### [Activity]
The answer should be every line below, repeated exactly, with the images left out.

* * * *

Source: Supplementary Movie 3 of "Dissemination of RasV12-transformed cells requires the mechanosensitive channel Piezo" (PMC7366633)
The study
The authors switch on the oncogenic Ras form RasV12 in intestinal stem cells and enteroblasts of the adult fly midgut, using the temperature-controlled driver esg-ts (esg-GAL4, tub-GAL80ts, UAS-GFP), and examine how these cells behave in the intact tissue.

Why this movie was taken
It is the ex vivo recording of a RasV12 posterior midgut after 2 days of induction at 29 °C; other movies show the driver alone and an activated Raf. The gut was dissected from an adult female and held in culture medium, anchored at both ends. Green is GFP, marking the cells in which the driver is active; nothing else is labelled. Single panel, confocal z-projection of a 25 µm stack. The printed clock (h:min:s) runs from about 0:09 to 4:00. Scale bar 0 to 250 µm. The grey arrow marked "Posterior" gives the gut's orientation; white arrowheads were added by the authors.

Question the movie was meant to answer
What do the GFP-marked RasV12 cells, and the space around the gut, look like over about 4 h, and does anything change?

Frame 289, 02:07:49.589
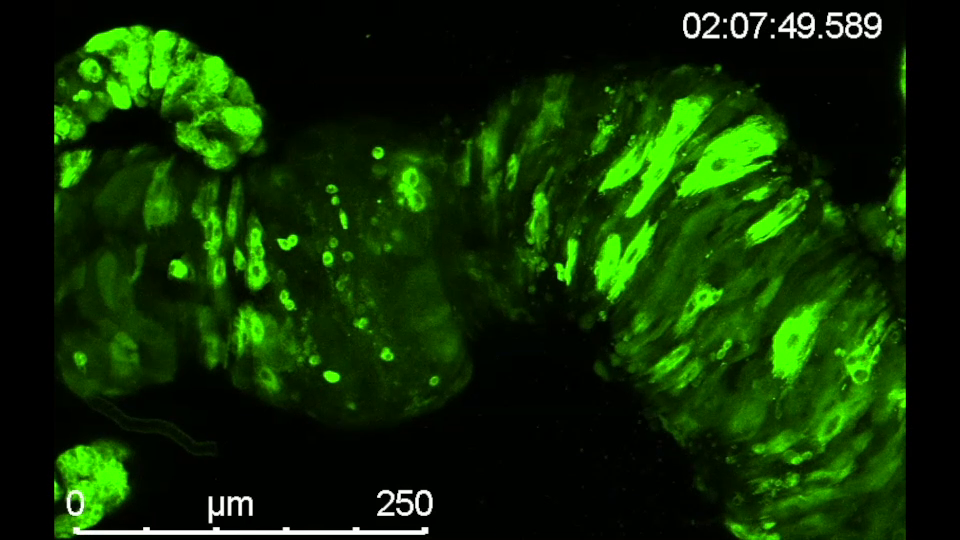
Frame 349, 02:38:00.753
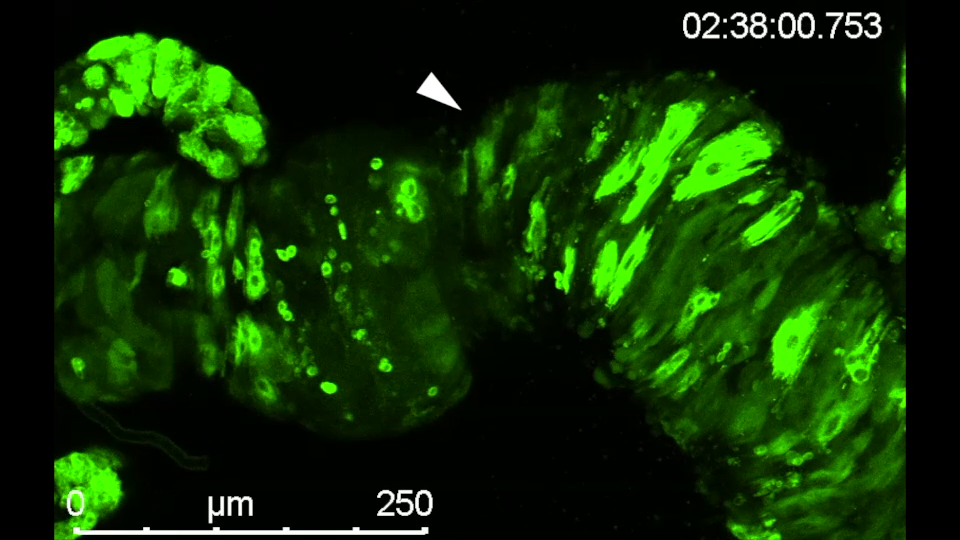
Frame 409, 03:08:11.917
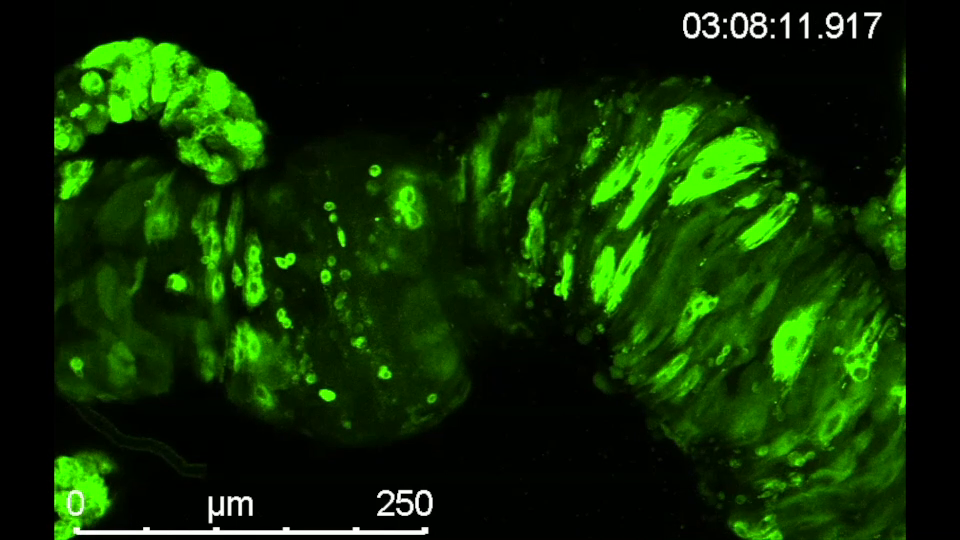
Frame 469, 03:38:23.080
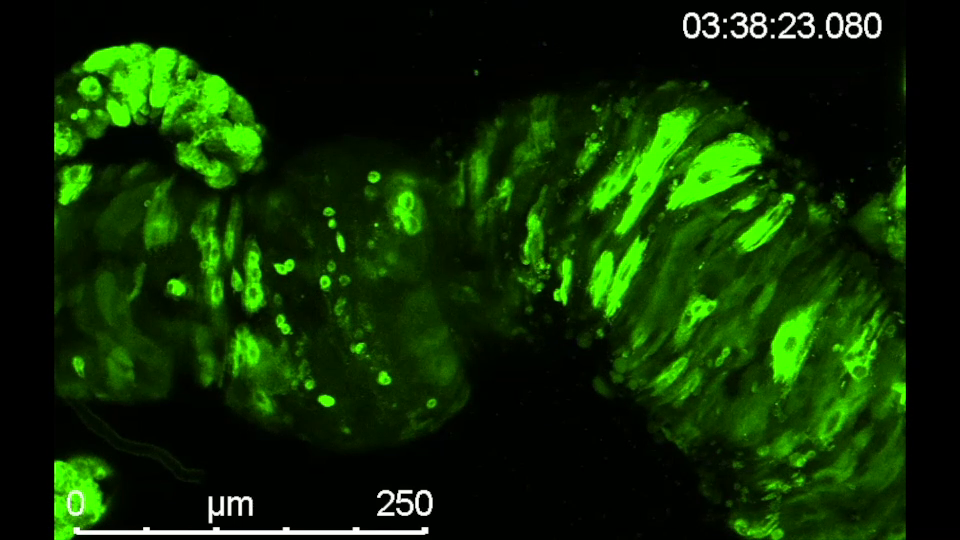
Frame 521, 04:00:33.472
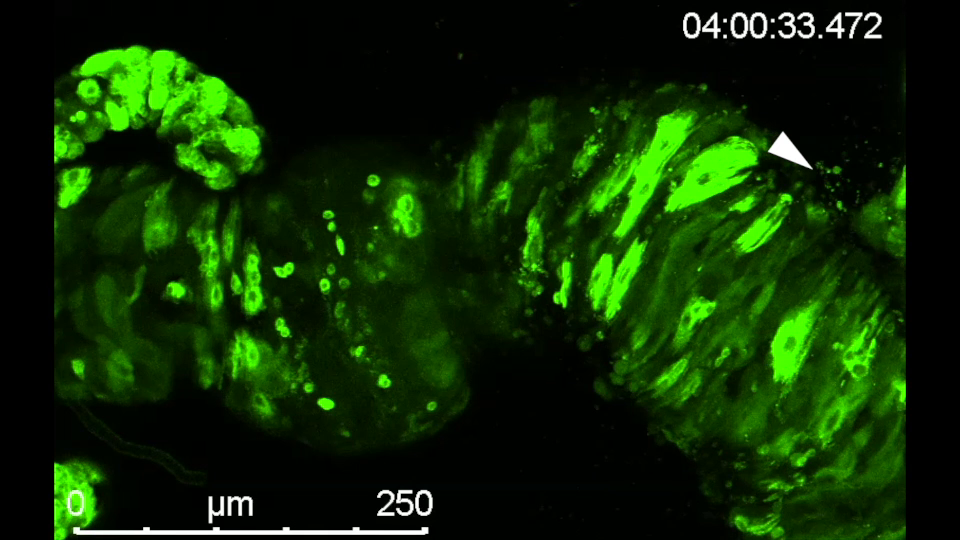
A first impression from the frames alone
A burst of about fifteen to twenty small GFP bodies spreads outside the gut within minutes. Seen: a body 5 to 7 µm across with a few beads is present by 3:38. From 3:48 to 4:00 many bodies of 2 to 5 µm spread 25 to 30 µm outward while nearby marked cells stay still. Inference: many pieces in minutes from one spot looks more like break-up of one shed body or of a hidden dying cell than independent budding by several cells. It differs from the single slow release at the inner curve, so two routes of loss may operate. Caution: the printed clock shows an irregular step of about one minute near 3:45, so acquisition may have restarted or refocused just before the burst. The increase nevertheless continues in later images.

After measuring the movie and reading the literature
A cloud of cell fragments leaves the gut
At one spot in one fly gut carrying a cancer-causing gene, glowing bodies that had gathered on the outside spread into a cloud within about 15 minutes; they are most likely the large vesicles the authors already describe, though their parent cell cannot be seen.

The cloud is real, but it is one event: one of four flagged sites in one gut. With the same detector and window at all four sites, the largest five-scan gain is 15 here, against 7, 5 and 4. Detections go from 14 at 3:44 to 27 at 3:54 and stay at 25. The irregular clock step is genuine, but gut sharpness, brightness and position do not change across it, and the rise continues afterwards. A refocus does not explain it.

The proposed cause fares less well. The conspicuous round body does not fragment: it moves about 22 µm outward, keeping its width and brightness to 4:00. Nor does the event start from nothing. Bodies lie between gut and a neighbouring GFP-positive tissue well before the spread, brighter material arrives at 3:26-3:32, and a second rise accompanies dispersal. I tested whether the cleft sprang open: the gap widens slowly, with no step, so no trigger is identified.

The claim of two routes is not shown. At the inner curve a cluster of beads appears beside a marked cell at 3:14-3:20, moves off by 3:26, and the cell stays whole. The authors' close-up labels this 'ELEV formation'. It is about half the size of the event here (gain 7 against 15), so the sites differ in amount. With one event each, a difference in kind cannot be drawn.

Independent repetition is not testable: no other whole-gut RasV12-only movie exists in the set, and Movie 1 is a crop of this gut. The driver-alone, Raf and piezo-RNAi guts show no such cloud by eye, but every automatic comparison failed to separate them, and some gave larger gains in those guts.

The best reading is a group of bleb-derived vesicles leaving the gut surface. What is seen is accumulation, then dispersal. Bleb origin and a living parent are inferred. A hidden dying cell is not excluded: nothing marks death, DNA or membrane, and the p35 experiment counts disseminated cells, not vesicles. Arrival from unseen depth also needs the original stack.

The paper already reports such bodies, sizes them (3.1 ± 1.5 µm), counts them at 1 and 4 h, draws them in its model, and flags this site. Large oncosomes are the known parallel and beaded apoptotic fragments the known rival. What remains is a caution from one case: an endpoint count can include a group appearing within minutes at a single spot.

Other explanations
(a) Disassembly of a hidden dying or shed marked cell, about 22%. For: one focus, many pieces within about 10 min, rising signal, larger than the other three sites. Against: no visible cell vanishes; the largest body keeps its size. UNTESTED: no death or DNA marker; the p35 experiment (Supplementary Fig. 2c) counts disseminated cells, not vesicles.
(b) Break-up of the visible round body, under 3%. Refuted by size and brightness.
(c) Bodies arriving by flow or from above/below the imaged depth, about 12%. For: signal rises, floating specks are present, the projection hides depth. Against: the cloud expands from the cleft, not the frame edge. Needs the z-stack.
(d) Focus or restart artefact, about 2%: sharpness, mean and position unchanged.
(e) Shedding by the adjacent tissue instead of the gut: not excluded; the halo at 3:29-3:45 lies on the gut side.
(f) Two routes of loss: not shown. The size difference (15 against 7) is measured, but both sites release groups within minutes, and with one event each a difference in kind cannot be drawn.

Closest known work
Nearest: PMC7366633 (source, opened): same gut, same bodies, called ELEVs. Left over as new: only that at one site many appear together within about 10 min, n = 1.
PMC4484459 (opened, passages): large oncosomes, 1-10 µm, non-apoptotic blebbing; same size and origin, but cultured human cancer cells.
PMC10753850 (opened, passages): commentary on blebs that detach as vesicles and may stay near the parent cell or drift away; no fly gut.
PMC4490561 (opened, passages): apoptotic monocytes rapidly form beaded protrusions (beads 1-4 µm in the non-uniform type) that shear off; resembles rival (a), but cultured apoptotic cells.

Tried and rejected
Focus/restart artefact: rejected. The sharpness change in frames 421-457 coincides with the author's arrowhead inside my gut window (inference). Break-up of the round body: rejected. Cleft opening as trigger: tested, no step, dropped. Measurements that went against me: Movie 2 margin counts 143 to 95 (mask failure on sparse labelling), then 31 to about 40; the piezo-RNAi gut rose from 12 to 30 with the repaired mask, while flat (12 to 14) with the first; burst scan gains of 14, 13, 12 in Movies 2, 4, 7 and 16-17 elsewhere in the main movie; tile scan gains up to 15 in Raf and 12 in piezo RNAi against 9 for the event. These detectors respond to cell texture and edges, so I draw no cross-movie count. A check returned nothing. Movies 6, 8, 9 not opened (limit of five).

* * * *

### [Answer below]
Source: Supplementary Movie 3 of "Dissemination of RasV12-transformed cells requires the mechanosensitive channel Piezo" (PMC7366633)
The study
The authors switch on the oncogenic Ras form RasV12 in intestinal stem cells and enteroblasts of the adult fly midgut, using the temperature-controlled driver esg-ts (esg-GAL4, tub-GAL80ts, UAS-GFP), and examine how these cells behave in the intact tissue.

Why this movie was taken
It is the ex vivo recording of a RasV12 posterior midgut after 2 days of induction at 29 °C; other movies show the driver alone and an activated Raf. The gut was dissected from an adult female and held in culture medium, anchored at both ends. Green is GFP, marking the cells in which the driver is active; nothing else is labelled. Single panel, confocal z-projection of a 25 µm stack. The printed clock (h:min:s) runs from about 0:09 to 4:00. Scale bar 0 to 250 µm. The grey arrow marked "Posterior" gives the gut's orientation; white arrowheads were added by the authors.

Question the movie was meant to answer
What do the GFP-marked RasV12 cells, and the space around the gut, look like over about 4 h, and does anything change?

Frame 289, 02:07:49.589
Frame 349, 02:38:00.753
Frame 409, 03:08:11.917
Frame 469, 03:38:23.080
Frame 521, 04:00:33.472
A first impression from the frames alone
A burst of about fifteen to twenty small GFP bodies spreads outside the gut within minutes. Seen: a body 5 to 7 µm across with a few beads is present by 3:38. From 3:48 to 4:00 many bodies of 2 to 5 µm spread 25 to 30 µm outward while nearby marked cells stay still. Inference: many pieces in minutes from one spot looks more like break-up of one shed body or of a hidden dying cell than independent budding by several cells. It differs from the single slow release at the inner curve, so two routes of loss may operate. Caution: the printed clock shows an irregular step of about one minute near 3:45, so acquisition may have restarted or refocused just before the burst. The increase nevertheless continues in later images.

After measuring the movie and reading the literature
A cloud of cell fragments leaves the gut
At one spot in one fly gut carrying a cancer-causing gene, glowing bodies that had gathered on the outside spread into a cloud within about 15 minutes; they are most likely the large vesicles the authors already describe, though their parent cell cannot be seen.

The cloud is real, but it is one event: one of four flagged sites in one gut. With the same detector and window at all four sites, the largest five-scan gain is 15 here, against 7, 5 and 4. Detections go from 14 at 3:44 to 27 at 3:54 and stay at 25. The irregular clock step is genuine, but gut sharpness, brightness and position do not change across it, and the rise continues afterwards. A refocus does not explain it.

The proposed cause fares less well. The conspicuous round body does not fragment: it moves about 22 µm outward, keeping its width and brightness to 4:00. Nor does the event start from nothing. Bodies lie between gut and a neighbouring GFP-positive tissue well before the spread, brighter material arrives at 3:26-3:32, and a second rise accompanies dispersal. I tested whether the cleft sprang open: the gap widens slowly, with no step, so no trigger is identified.

The claim of two routes is not shown. At the inner curve a cluster of beads appears beside a marked cell at 3:14-3:20, moves off by 3:26, and the cell stays whole. The authors' close-up labels this 'ELEV formation'. It is about half the size of the event here (gain 7 against 15), so the sites differ in amount. With one event each, a difference in kind cannot be drawn.

Independent repetition is not testable: no other whole-gut RasV12-only movie exists in the set, and Movie 1 is a crop of this gut. The driver-alone, Raf and piezo-RNAi guts show no such cloud by eye, but every automatic comparison failed to separate them, and some gave larger gains in those guts.

The best reading is a group of bleb-derived vesicles leaving the gut surface. What is seen is accumulation, then dispersal. Bleb origin and a living parent are inferred. A hidden dying cell is not excluded: nothing marks death, DNA or membrane, and the p35 experiment counts disseminated cells, not vesicles. Arrival from unseen depth also needs the original stack.

The paper already reports such bodies, sizes them (3.1 ± 1.5 µm), counts them at 1 and 4 h, draws them in its model, and flags this site. Large oncosomes are the known parallel and beaded apoptotic fragments the known rival. What remains is a caution from one case: an endpoint count can include a group appearing within minutes at a single spot.

Other explanations
(a) Disassembly of a hidden dying or shed marked cell, about 22%. For: one focus, many pieces within about 10 min, rising signal, larger than the other three sites. Against: no visible cell vanishes; the largest body keeps its size. UNTESTED: no death or DNA marker; the p35 experiment (Supplementary Fig. 2c) counts disseminated cells, not vesicles.
(b) Break-up of the visible round body, under 3%. Refuted by size and brightness.
(c) Bodies arriving by flow or from above/below the imaged depth, about 12%. For: signal rises, floating specks are present, the projection hides depth. Against: the cloud expands from the cleft, not the frame edge. Needs the z-stack.
(d) Focus or restart artefact, about 2%: sharpness, mean and position unchanged.
(e) Shedding by the adjacent tissue instead of the gut: not excluded; the halo at 3:29-3:45 lies on the gut side.
(f) Two routes of loss: not shown. The size difference (15 against 7) is measured, but both sites release groups within minutes, and with one event each a difference in kind cannot be drawn.

Closest known work
Nearest: PMC7366633 (source, opened): same gut, same bodies, called ELEVs. Left over as new: only that at one site many appear together within about 10 min, n = 1.
PMC4484459 (opened, passages): large oncosomes, 1-10 µm, non-apoptotic blebbing; same size and origin, but cultured human cancer cells.
PMC10753850 (opened, passages): commentary on blebs that detach as vesicles and may stay near the parent cell or drift away; no fly gut.
PMC4490561 (opened, passages): apoptotic monocytes rapidly form beaded protrusions (beads 1-4 µm in the non-uniform type) that shear off; resembles rival (a), but cultured apoptotic cells.

Tried and rejected
Focus/restart artefact: rejected. The sharpness change in frames 421-457 coincides with the author's arrowhead inside my gut window (inference). Break-up of the round body: rejected. Cleft opening as trigger: tested, no step, dropped. Measurements that went against me: Movie 2 margin counts 143 to 95 (mask failure on sparse labelling), then 31 to about 40; the piezo-RNAi gut rose from 12 to 30 with the repaired mask, while flat (12 to 14) with the first; burst scan gains of 14, 13, 12 in Movies 2, 4, 7 and 16-17 elsewhere in the main movie; tile scan gains up to 15 in Raf and 12 in piezo RNAi against 9 for the event. These detectors respond to cell texture and edges, so I draw no cross-movie count. A check returned nothing. Movies 6, 8, 9 not opened (limit of five).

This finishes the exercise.